Um aspecto significativo do papel
existencial cuidador, ao acolher o partilhante, diz respeito ao padrão
autogênico em que esse se encontra, ou seja, qual a língua por onde se
expressa, sua semiose preferencial, seus deslocamentos internos, sua
circunstância pessoal.
A observação cuidadosa dessa
referência inicial costuma conceder, ao filósofo clínico, uma via de acesso aos
ingredientes subjetivos, para que ele possa elaborar os exames categoriais e
constituir a base da terapia.
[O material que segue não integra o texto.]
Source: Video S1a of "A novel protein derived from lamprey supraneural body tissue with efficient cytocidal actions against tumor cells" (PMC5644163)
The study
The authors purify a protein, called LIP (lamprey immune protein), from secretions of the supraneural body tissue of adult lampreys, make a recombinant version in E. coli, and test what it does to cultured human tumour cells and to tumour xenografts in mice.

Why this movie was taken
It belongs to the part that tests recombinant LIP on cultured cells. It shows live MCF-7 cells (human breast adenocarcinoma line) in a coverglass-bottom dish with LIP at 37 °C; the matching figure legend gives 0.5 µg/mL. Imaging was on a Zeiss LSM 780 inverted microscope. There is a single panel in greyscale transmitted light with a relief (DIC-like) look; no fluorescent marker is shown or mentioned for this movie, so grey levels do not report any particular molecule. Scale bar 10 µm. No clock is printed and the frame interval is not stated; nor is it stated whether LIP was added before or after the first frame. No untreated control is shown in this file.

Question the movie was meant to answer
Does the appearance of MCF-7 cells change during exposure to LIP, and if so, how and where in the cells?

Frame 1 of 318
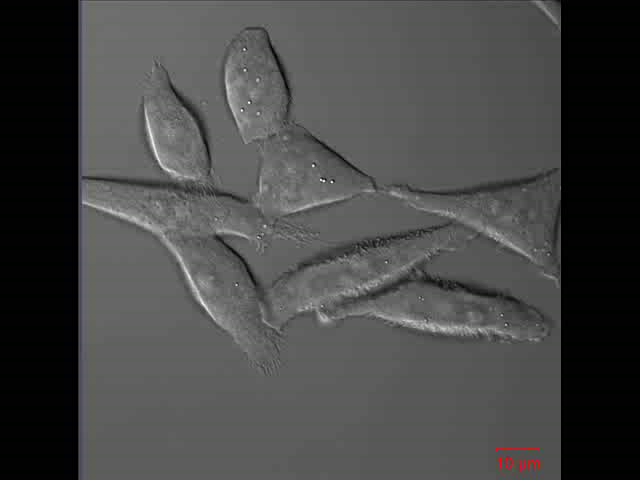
These are adherent MCF-7 breast cancer cells, whose shape depends on an intact plasma membrane, an actin cortex beneath it and adhesions to the glass. The membrane keeps ion gradients in place, Na⁺/K⁺ pumping offsets leaks so the cell does not swell, and the cortex holds the membrane against internal pressure. The experiment asks whether LIP disturbs any of this. From other work, LIP combines a jacalin-like, sugar-binding domain with an aerolysin-like, pore-forming one, so the cell surface is a plausible first target; this frame cannot test that.

At this moment the cells look structurally intact. They are spread as spindles and polygons, with sharp continuous borders and no ballooning blebs, though one small knob sits at the tip of a lower cell. Fine processes, filopodia or retraction fibres, fan from several cell ends and reach onto neighbours, and short microvillus-like projections fringe the two lower cells. The retraction fibres, if that is what they are, would mean some edges have recently pulled back. The cytoplasm is finely granular, with a few refractile droplets, probably lipid. The cells touch only loosely, rather than forming the cohesive islands typical of MCF-7. Because LIP may already be present, this is a starting state, not a proven untreated baseline.

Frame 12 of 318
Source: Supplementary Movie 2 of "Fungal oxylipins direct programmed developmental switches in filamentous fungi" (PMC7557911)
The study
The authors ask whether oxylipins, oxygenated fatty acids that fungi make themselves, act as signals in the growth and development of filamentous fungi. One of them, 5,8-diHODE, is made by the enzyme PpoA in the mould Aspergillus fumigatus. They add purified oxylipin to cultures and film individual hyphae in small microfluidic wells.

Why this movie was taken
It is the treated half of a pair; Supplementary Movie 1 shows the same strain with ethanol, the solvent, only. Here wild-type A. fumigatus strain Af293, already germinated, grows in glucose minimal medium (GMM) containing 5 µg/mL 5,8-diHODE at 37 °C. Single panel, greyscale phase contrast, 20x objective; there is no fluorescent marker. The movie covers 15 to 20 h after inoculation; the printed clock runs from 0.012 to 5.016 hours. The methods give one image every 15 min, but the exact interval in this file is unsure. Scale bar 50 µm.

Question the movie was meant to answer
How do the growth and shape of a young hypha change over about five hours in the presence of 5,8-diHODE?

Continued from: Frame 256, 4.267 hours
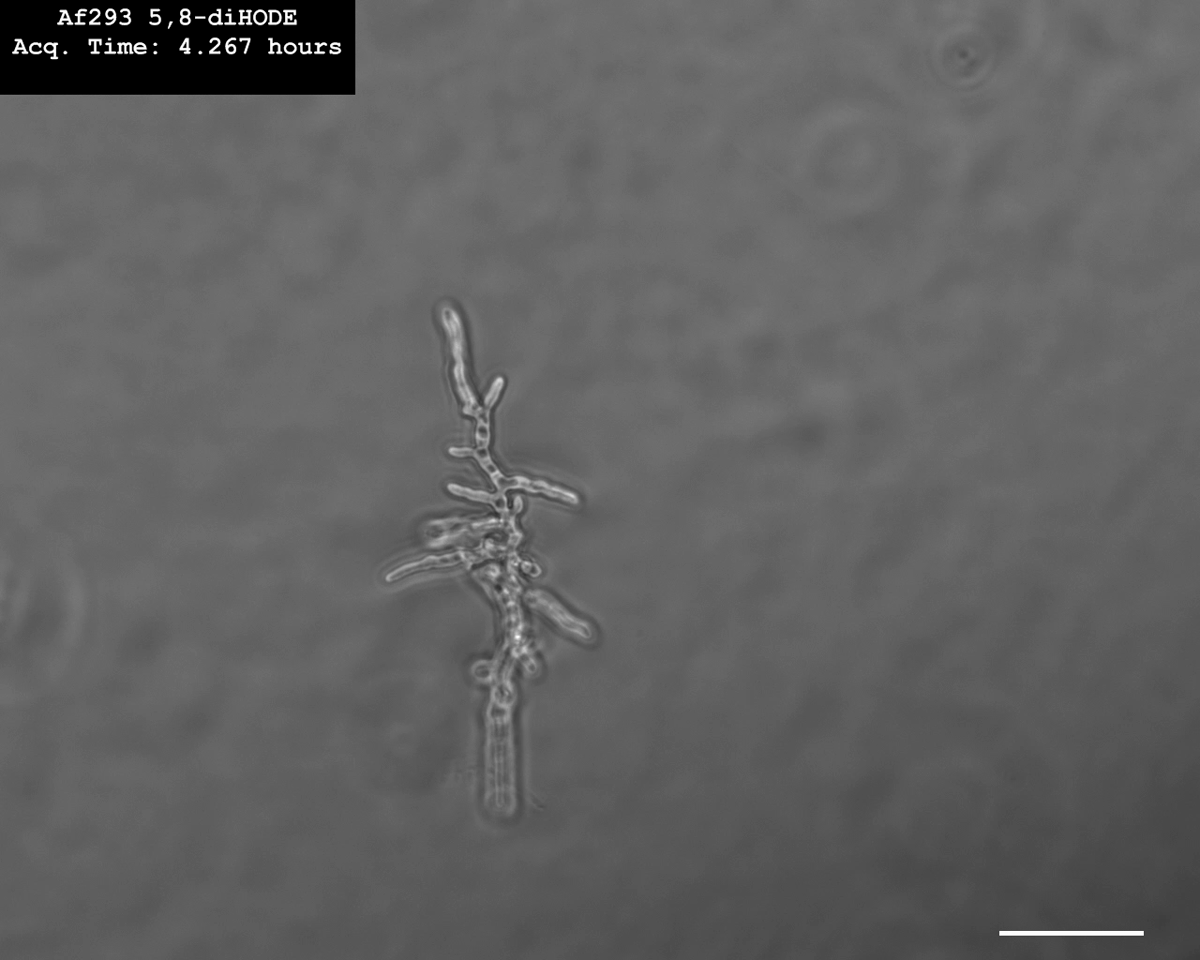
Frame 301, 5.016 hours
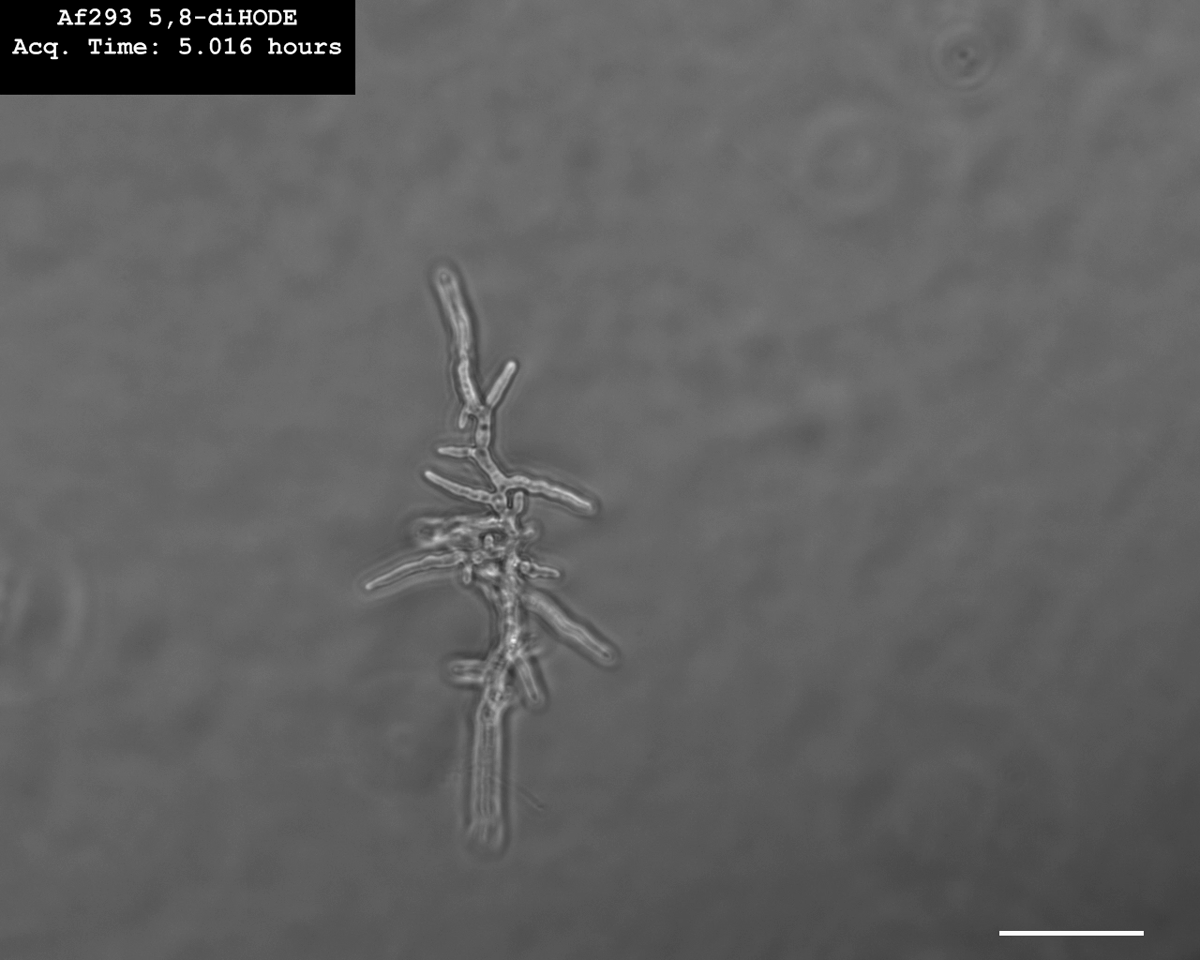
The hypha is now running a sustained, densely branched programme, with roughly eighteen likely apices, and it still starts new sites without stopping its main tips. The shorter arm's tip adds about 12 µm (16–17 µm/h), so the apical slowing I suspected earlier was temporary or due to tilt. The longer arm's blurred tip also advances, bringing the hypha from about 75 to roughly 200 µm end to end.

The kink branch reaches about 19 µm, and a stub opposite it, clear by 4.767 hours, completes another opposed pair. The longer arm's newest pair lengthens too; its ring becomes a sideways tube, supporting branching over swelling. Two or three small stubs on the longest older branch are probably second-order branches.

The ethanol-treated partner ends with about eleven apices on a main axis of nearly 300 µm, its two tips together adding about 85 µm/h against roughly 34 here. Total hyphal length is nevertheless similar, about 540 µm here and 570 µm in ethanol, although this hypha started longer. Growth has thus been divided among more, slower tips: about 30 µm of hypha per apex against 50. That fits 5,8-diHODE promoting lateral branching, with polarity sites probably competing for vesicles, but it compares one hypha with one.

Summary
*Aspergillus fumigatus* hyphae elongate where vesicles deliver membrane and wall-building enzymes to a turgor-stretched tip. A branch forms when a polarity site assembles in stiff side wall; these molecular steps are known from other work, not resolved here. This hypha began about 75 µm long with two tips and no clear branch (0.012 hours). By 0.766 hours two outgrowths had risen from its crooked middle region, and by 1.267 hours they were tubes. By 2.266 hours two further pairs had emerged roughly 40–46 µm behind the tips, giving about eight likely apices, and all four of these outgrowths had lengthened by 3.017 hours. Branching then spread outward, reaching about 30 µm behind the shorter arm's apex (3.266–3.767 hours). By 5.016 hours the hypha had roughly eighteen likely apices and spanned roughly 200 µm. Its main axis extended at about 25 µm/h overall, so branching did not stop the main tips, but neither did they show the sustained acceleration seen in the ethanol partner.

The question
Largely answered for this hypha. In 5,8-diHODE it changes from an unbranched tube into a densely branched young colony while both main tips keep growing. The frames at 0.012, 1.267, 3.017 and 5.016 hours show it best. The ethanol-treated Af293 hypha starts shorter (about 48 µm), branches from about 1.5–2 hours, and reaches nearly 300 µm along its main axis with about eleven apices; its two tips accelerate from about 27 to 85 µm/h combined. Early extension rates match, and first branches appear at lengths of about 80 µm here and 90–100 µm there, so the main contrast is later: more branches and slower main tips. I saw no bursting, lasting arrest or convincing swelling; the longer arm's late broadening is defocus, which makes its growth rate and the branch count uncertain. One hypha per condition cannot prove cause. In the CEA10 pair the treated main tips were not slower (about 93 against 73 µm/h combined in the first 1.25 hours), so slow tips may not be a general effect. Other work reports more lateral branching, septation and wall chitin in Af293 given 5,8-diHODE (PMC11069582), which supports the branching reading.

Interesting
First, several branch pairs arise at bends. The shorter arm's tip veered by 1.267 hours, and a branch emerged from that kink about two hours later, followed by a partner opposite. Steering may leave a cortical mark, or septa may lie there. Branches also arise at bends in the ethanol hypha, so this is probably not an oxylipin effect. The position is clear, the cause a guess; a chitin stain and labelled septin or formin would test it.

Second, length per apex stays near 25–32 µm from about 1.267 hours (roughly 130 µm over four apices) to the end (roughly 540 µm over eighteen), while in ethanol it ends near 50 µm (570 µm over eleven). Similar total length is thus split among more tips, as if 5,8-diHODE lowers the length needed per tip. I am moderately sure, given hidden branches and single hyphae; three-dimensional tracing of many hyphae across doses would test it.

Third, the longer arm's mature part swings sideways from about 3 hours. An arm of the ethanol hypha swings too when it has one short branch, so crowding cannot be the only cause; flow, contact with the well or asymmetric wall yielding could contribute. The movement is clear, the mechanism uncertain; beads to track flow and laser removal of neighbouring branches would separate these.

Nessa prática aprendiz destacam-se os termos
agendados no intelecto, a estruturação de raciocínio, o discurso completo ou
incompleto, a semiose, a interseção; assim é possível acessar indícios preliminares
da malha intelectiva do partilhante, em busca de qualificar a compreensão das
suas narrativas.
Fernando Pessoa diz assim: “(...)
ninguém pode esperar ser compreendido antes que os outros aprendam a língua em
que fala. (...) os gênios inovadores foram sempre, quando não tratados como
doidos (Verlaine, Mallarmé), tratados como parvos (Wordsworth, Keats, Rossetti)
ou como, além de parvos, inimigos da pátria, da religião e da moralidade como
aconteceu com Antero de Quental.” (Alguma Prosa, 1990).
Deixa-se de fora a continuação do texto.